## What to produce
The line containing "Frame 29, 00:09:47.373" marks the end: restate word for word every line from the first line of the entries below through that one.

## Entries shown
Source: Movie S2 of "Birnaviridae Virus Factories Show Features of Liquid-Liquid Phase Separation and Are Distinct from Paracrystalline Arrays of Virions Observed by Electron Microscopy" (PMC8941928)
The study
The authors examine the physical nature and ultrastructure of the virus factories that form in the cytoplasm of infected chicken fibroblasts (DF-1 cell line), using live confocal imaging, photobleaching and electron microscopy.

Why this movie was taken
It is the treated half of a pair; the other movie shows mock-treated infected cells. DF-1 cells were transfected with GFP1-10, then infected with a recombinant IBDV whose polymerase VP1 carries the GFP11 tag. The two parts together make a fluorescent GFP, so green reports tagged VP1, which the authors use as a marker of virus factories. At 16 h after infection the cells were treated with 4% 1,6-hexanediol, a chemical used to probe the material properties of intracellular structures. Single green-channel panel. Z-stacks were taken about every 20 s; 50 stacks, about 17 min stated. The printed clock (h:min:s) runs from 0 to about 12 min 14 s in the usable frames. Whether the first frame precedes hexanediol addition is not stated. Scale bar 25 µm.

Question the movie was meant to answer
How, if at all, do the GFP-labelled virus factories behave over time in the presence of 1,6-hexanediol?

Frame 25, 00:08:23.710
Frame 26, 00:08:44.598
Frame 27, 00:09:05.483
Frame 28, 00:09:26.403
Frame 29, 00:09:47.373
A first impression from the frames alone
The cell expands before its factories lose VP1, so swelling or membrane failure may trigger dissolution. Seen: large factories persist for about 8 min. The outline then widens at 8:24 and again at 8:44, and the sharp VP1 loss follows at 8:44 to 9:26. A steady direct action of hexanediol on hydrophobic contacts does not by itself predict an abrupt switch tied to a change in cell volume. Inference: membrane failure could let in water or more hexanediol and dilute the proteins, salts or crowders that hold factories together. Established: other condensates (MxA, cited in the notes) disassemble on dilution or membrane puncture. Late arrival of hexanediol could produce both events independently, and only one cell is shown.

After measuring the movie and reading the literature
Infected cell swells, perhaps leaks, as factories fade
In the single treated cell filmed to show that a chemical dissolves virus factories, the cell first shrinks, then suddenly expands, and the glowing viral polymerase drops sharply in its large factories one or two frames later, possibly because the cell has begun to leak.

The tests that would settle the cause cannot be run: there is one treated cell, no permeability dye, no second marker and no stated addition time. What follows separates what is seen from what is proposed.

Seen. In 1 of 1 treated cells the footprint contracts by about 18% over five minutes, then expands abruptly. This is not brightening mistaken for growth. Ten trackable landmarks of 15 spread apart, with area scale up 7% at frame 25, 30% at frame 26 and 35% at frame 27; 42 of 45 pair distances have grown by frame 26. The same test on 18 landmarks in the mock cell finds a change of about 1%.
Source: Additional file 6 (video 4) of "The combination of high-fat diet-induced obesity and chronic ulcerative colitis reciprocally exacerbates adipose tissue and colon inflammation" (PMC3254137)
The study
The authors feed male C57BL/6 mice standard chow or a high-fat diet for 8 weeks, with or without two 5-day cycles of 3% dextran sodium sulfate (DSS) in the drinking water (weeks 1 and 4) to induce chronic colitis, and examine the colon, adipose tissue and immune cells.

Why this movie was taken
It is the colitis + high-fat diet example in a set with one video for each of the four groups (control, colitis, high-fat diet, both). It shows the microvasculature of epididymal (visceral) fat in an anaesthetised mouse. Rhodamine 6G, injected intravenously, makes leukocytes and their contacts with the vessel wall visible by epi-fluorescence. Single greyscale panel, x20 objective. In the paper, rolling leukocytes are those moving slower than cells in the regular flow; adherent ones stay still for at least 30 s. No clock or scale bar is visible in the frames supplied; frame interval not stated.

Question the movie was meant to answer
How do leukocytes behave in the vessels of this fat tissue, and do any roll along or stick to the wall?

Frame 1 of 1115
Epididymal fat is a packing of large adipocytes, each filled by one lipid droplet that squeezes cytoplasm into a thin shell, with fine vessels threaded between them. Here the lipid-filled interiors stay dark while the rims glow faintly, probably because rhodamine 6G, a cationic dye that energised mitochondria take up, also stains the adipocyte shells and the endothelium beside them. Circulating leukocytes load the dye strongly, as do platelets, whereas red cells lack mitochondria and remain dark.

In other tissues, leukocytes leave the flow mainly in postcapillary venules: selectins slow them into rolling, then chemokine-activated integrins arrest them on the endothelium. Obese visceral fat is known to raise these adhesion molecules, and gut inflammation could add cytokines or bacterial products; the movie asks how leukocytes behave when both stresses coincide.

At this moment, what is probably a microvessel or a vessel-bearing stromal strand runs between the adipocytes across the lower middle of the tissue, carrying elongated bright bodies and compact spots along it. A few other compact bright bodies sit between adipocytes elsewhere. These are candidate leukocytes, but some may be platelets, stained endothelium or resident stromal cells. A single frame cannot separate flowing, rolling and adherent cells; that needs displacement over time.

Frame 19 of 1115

## Written answer
Source: Movie S2 of "Birnaviridae Virus Factories Show Features of Liquid-Liquid Phase Separation and Are Distinct from Paracrystalline Arrays of Virions Observed by Electron Microscopy" (PMC8941928)
The study
The authors examine the physical nature and ultrastructure of the virus factories that form in the cytoplasm of infected chicken fibroblasts (DF-1 cell line), using live confocal imaging, photobleaching and electron microscopy.

Why this movie was taken
It is the treated half of a pair; the other movie shows mock-treated infected cells. DF-1 cells were transfected with GFP1-10, then infected with a recombinant IBDV whose polymerase VP1 carries the GFP11 tag. The two parts together make a fluorescent GFP, so green reports tagged VP1, which the authors use as a marker of virus factories. At 16 h after infection the cells were treated with 4% 1,6-hexanediol, a chemical used to probe the material properties of intracellular structures. Single green-channel panel. Z-stacks were taken about every 20 s; 50 stacks, about 17 min stated. The printed clock (h:min:s) runs from 0 to about 12 min 14 s in the usable frames. Whether the first frame precedes hexanediol addition is not stated. Scale bar 25 µm.

Question the movie was meant to answer
How, if at all, do the GFP-labelled virus factories behave over time in the presence of 1,6-hexanediol?

Frame 25, 00:08:23.710
Frame 26, 00:08:44.598
Frame 27, 00:09:05.483
Frame 28, 00:09:26.403
Frame 29, 00:09:47.373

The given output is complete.